Will the 2014 midterm elections be a Republican blowout year, a mildly Republican year, or a year where Democrats “break even”? That is the central question of this election cycle, and you will get substantially different answers, depending on which political observers you talk to.
With less than four months to go the November elections, we are in fact in a “quiet period” in the 2014 election cycle. Congressional filing has concluded in all but two states: Delaware will conclude its filing for Congressional/statewide races in two days, while Louisiana’s qualifying period is August 20-22. And while 31 states have already held their primaries, the next primary elections are not until August 5, although Alabama and North Carolina are holding its runoffs on July 15 (Louisiana’s primary is on November 4).
Given this “quiet period”, this is a good time to evaluate what we think will happen in November based on what has happened so far in the primaries. In the opinion of the author, partisan participation in recently concluded primaries is a good gauge of future (i.e., November) partisan enthusiasm. Particularly since we have a good benchmark (the 2010 primary election cycle) to compare the 2014 primary results against.

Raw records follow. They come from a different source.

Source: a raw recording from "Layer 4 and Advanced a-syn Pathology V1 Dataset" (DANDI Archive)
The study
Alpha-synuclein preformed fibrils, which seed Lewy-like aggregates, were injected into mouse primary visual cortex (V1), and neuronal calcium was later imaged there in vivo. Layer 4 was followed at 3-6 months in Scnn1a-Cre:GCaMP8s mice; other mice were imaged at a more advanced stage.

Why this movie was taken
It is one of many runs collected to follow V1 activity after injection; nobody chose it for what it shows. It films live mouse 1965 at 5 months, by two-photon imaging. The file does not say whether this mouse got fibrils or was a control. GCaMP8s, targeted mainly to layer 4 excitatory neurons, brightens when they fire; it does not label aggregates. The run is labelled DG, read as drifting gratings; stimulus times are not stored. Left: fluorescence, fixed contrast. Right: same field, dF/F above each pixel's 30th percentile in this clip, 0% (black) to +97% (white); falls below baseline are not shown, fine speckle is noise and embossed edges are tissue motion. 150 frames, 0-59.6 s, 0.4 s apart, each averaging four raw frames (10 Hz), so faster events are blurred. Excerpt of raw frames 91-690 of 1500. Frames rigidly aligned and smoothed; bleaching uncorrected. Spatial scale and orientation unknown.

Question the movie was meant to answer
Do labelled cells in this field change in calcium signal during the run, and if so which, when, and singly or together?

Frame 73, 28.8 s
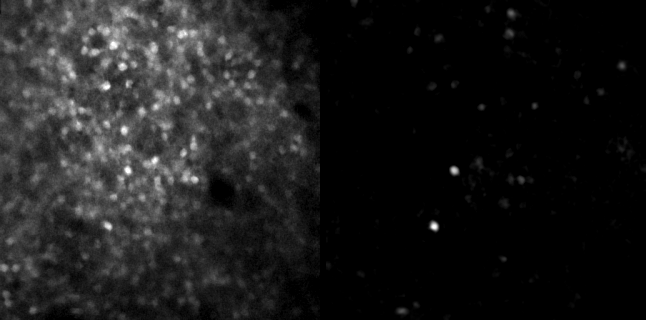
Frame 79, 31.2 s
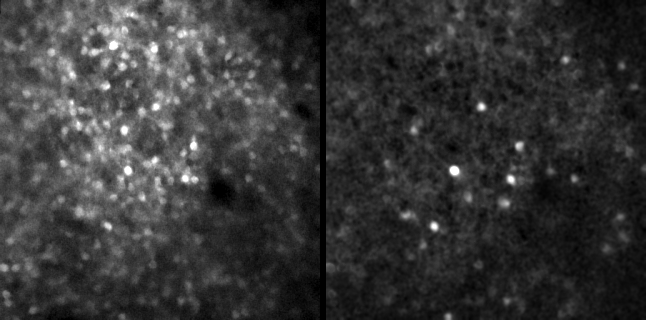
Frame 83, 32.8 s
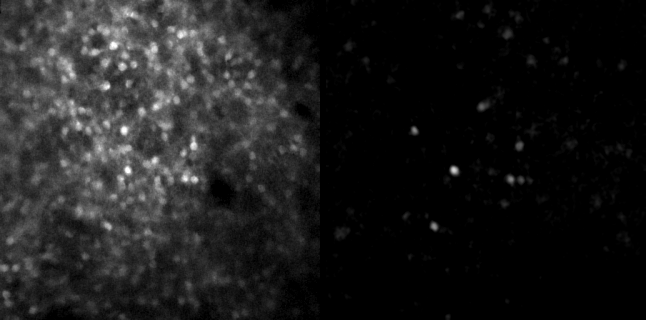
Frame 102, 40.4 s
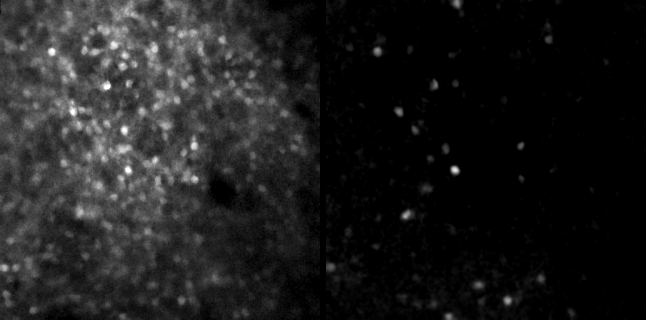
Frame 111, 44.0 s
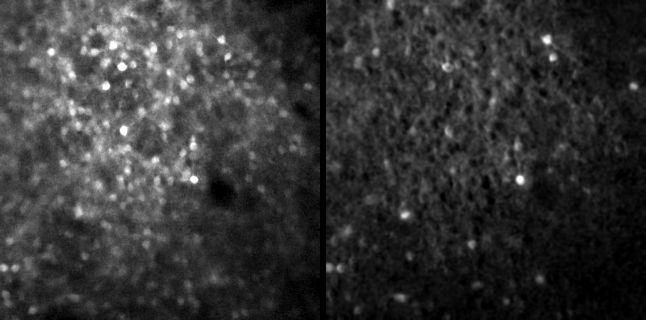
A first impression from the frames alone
A layer 4 neuron stays raised for about 16 s, through both phases of the 4 s rhythm. Seen: the soma becomes the strongest cluster cell at 26.4-27.2 s. It stays raised in the lulls at 28.8, 32.8-34.0, 37.2 and 40.8 s, swells with the shared rises (31.2, 35.6, 38.8 s) and is weak by 42.4 s. Its floor is therefore lifted across about four cycles, with a cyclic part on top that may be only added haze. Known: GCaMP8s clears in a fraction of a second, so sensor lag cannot hold the signal up. Inference: continued firing not tied to one grating, from sustained recurrent drive, an untuned or hyperexcitable cell, or slow calcium clearance. Hyperactive cells would matter in an alpha-synuclein study, but treatment is unknown and one cell proves nothing.

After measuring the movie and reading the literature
One neuron stays bright for about 17 seconds
One brain cell stayed bright for 16 to 18 seconds across four cycles of a shared 4-second rhythm, but the movie cannot show whether it kept firing throughout or fired in bursts whose signal faded slowly.

What cannot be decided comes first. Whether this neuron fires between the shared rises needs raw 10 Hz traces, and its cause needs stimulus times and treatment; none is available. The tests that could be run disagree.

What is seen: one soma of 356 brightens at about 26.5 s and stays raised for 16.4-18.0 s, in six of six combinations of threshold and neuropil coefficient. In the whole soma it does not return to baseline in the lulls of the 4 s rhythm. The 11 nearest somata barely change and the image shifts by no more than 0.3 px. The reader's sighting is therefore confirmed, except that the signal is still about half its peak at 42.4 s and tapers until about 45 s. The reader's suspicion that the cyclic part is only haze is probably wrong: in never-clipped pixels the slope on neuropil rises from 1.10 to 1.71 and returns to 1.06, a gain matched by 2 of 354 other soma positions.

What limits it: the brightest pixels are clipped, so the top's flatness means nothing, and in the unclipped rim at coefficient 0.7 the lowest lull (0.13) does not exceed the earlier maximum (0.15). Averaging four raw frames blurs bursts within 0.4 s but cannot bridge lulls of 1-2 s. Rigid alignment leaves axial motion, which may add to the cycle. The baseline is set within a 60 s excerpt, so the cell's habitual level is unknown.

The reader argued that a fast sensor excludes lag. Published half-decay is about 0.14 s, but falls here are slower, with median half-falls of 1.2-2.2 s. This cell's own falls mostly have time constants of 2-4 s. At 3.7 s, lulls need only 5-34% of the input in the rises; at 1-1.5 s they need 22-76%. I put continued, weaker firing at about 50% and bursts with slow clearance at about 40%.

Is it special? Bouts of 8 s or more above 30% occur in 5 of 5 other movies (33 of 465 active cells). Bouts of 12 s or more above 40% occur in 2 of 142 cells here and 1 of 465 elsewhere, in the same mouse; the spontaneous run has 5 of 93 at 30% but none at 40%. So long bouts are common, while one this strong and long is rare in the six movies.

The nearest study opened reports more activity but unchanged transient kinetics in fibril-seeded somatosensory cortex. What is left as new is a single long bout, without a mechanism and with no bearing on alpha-synuclein.

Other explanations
1) Bursts in each cycle with slow apparent calcium clearance (2-4 s) and little lull firing, about 40%: fits the cell's own fall rates. Against: with the whole soma the lulls still need 25-34% of the input at 3.7 s, though clipping inflates this. 2) jGCaMP8s lag alone, under 3%: published in vivo half-decay median 0.14 s, maximum 0.67 s. But half-falls here have medians of 1.2-2.2 s, so the sensor's published speed does not exclude slow cell clearance. 3) Ordered gratings crossing a broad tuning curve: untested, no stimulus times. Adjacent-cycle population correlation is 0.65, but 0.62 in the spontaneous run, so it does not support stimulus order. 4) Drift, depth change or haze as the whole cause, about 5%: neighbours are flat; the surroundings' correlation falls slightly to 0.95-0.97. Small axial motion could add to the cyclic part. 5) Sustained recurrent drive or behavioural state: untested. 6) Alpha-synuclein hyperactivity: untested, treatment unknown, one cell. Percentages cover firing pattern (favoured, 1, 2, 4); 3, 5 and 6 are possible causes of it.

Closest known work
Nearest opened: PMC8643497 (passages). Same: fibril seeding, single-cell two-photon calcium in cortex. It reports more spontaneous activity and synchrony and larger transients, with unchanged decay kinetics, and cites slower decay in an alpha-synuclein-overexpressing mouse. Differs: layer 2/3 somatosensory cortex, controls, no multi-cycle single-cell bout in the passages read. What is left as new here is one 16-18 s layer 4 bout, without mechanism. PMC10060165 (passages): jGCaMP8s in mouse V1 with gratings, half-decay quartiles 0.059-0.24 s; no such bout in the passages read. PMC11785254 (passages): fibril-related cortical hyperexcitability, citing Khan 2024 for GCaMP6 imaging. PMC11685769 (Khan 2024): not in the open collection, not read. PMC11733020 (abstract opening only): aggregate-bearing motor cortical neurons hyperexcitable. PMC10781645 (abstract opening only): ultraslow entorhinal sequences, a different area.

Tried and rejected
Corrected from my first version: the claim that similarly long bouts occur in a spontaneous run. It holds at 30% dF/F (5 of 93 cells at 12 s or more) and fails at 40% (0 of 93). Also the claim of ordinary clearance from the 1.6 s final fall: 2.0-4.0 s when measured relative to peak with several neuropil coefficients. Earlier counts included bouts cut by the clip edge; a check excludes them. Ordered-stimulus test: not discriminating. Recurrence of population patterns: no clear return in the main clip. Re-finding the cell in rec_16239373 and rec_16239365: registration failed, r 0.27 and 0.21. Whole-soma early decay constants of 8-16 s: distorted by clipping. No search was left for the slow-decay transgenic study.

When we last did this analysis in 2010, we noted that 55% of primary voters participated in Republican statewide primaries. This, combined with Scott Brown’s upset win in Massachusetts, turned out to be good forecasts for the November 2010 GOP landslide. Furthermore, if you were to go back to the 2008 primaries, what was ultimately a strong Democratic year had its genesis in the Presidential primaries: the factional fight between the constituencies supporting Barack Obama (young people, minorities, well-educated voters) and Hillary Clinton (Jewish voters, older voters, white ethnic voters, blue collar workers) created a surge in new Democratic voter registration and Democratic primary participation.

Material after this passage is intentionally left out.